---------- Records for processing ----------

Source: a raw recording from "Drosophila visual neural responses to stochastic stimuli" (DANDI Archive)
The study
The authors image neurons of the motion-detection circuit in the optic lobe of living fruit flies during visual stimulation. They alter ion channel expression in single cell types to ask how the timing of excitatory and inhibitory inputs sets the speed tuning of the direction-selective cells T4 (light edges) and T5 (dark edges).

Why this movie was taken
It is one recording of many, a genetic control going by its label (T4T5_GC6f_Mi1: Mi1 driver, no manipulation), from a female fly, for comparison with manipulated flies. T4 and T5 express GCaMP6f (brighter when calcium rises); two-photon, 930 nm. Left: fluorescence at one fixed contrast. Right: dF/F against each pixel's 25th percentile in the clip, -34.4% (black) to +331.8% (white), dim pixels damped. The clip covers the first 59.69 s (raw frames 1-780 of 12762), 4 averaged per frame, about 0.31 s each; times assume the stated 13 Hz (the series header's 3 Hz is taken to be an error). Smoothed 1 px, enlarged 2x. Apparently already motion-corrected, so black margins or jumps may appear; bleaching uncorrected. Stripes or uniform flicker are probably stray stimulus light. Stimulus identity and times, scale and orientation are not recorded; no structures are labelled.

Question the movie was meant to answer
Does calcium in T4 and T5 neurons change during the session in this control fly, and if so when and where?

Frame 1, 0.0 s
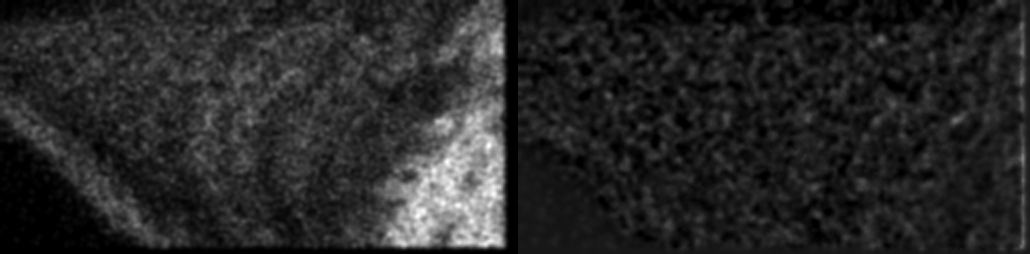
T4 and T5 neurons are the first strongly direction-selective cells in the fly's ON and OFF motion pathways. From other work, T4 dendrites in medulla layer 10 combine differently timed excitation and inhibition from cells such as Mi1, Tm3, Mi4, Mi9 and CT1, while T5 dendrites do the equivalent in lobula layer 1 with Tm inputs. Each cell then sends its axon to one of four lobula plate layers, one per cardinal direction. Motion in the preferred direction depolarises the cell, calcium enters, and GCaMP6f brightens. The study alters channels in single input types to shift this timing; here Mi1 should be intact, so the responses serve as the reference.

The broad, dim, faintly striated wedge is probably lobula plate neuropil filled with T4/T5 axon terminals. The bright mass with dark holes beside it may be packed cell bodies, and the thin oblique band on the opposite side may be a dendritic layer; neither is labelled. Brightness here partly reflects how much GCaMP6f is present, so the bright mass need not be the most active.

At the start, the neurons appear to sit near resting calcium: dF/F is low across the neuropil, and the close-up shows only fine grain consistent with photon noise, with no coherent group of terminals responding.

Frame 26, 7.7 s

----------

▶ _Task to complete_
Bring together all lines from the listing that contain the word "movie".

▶ _Result of the task_
Why this movie was taken
Question the movie was meant to answer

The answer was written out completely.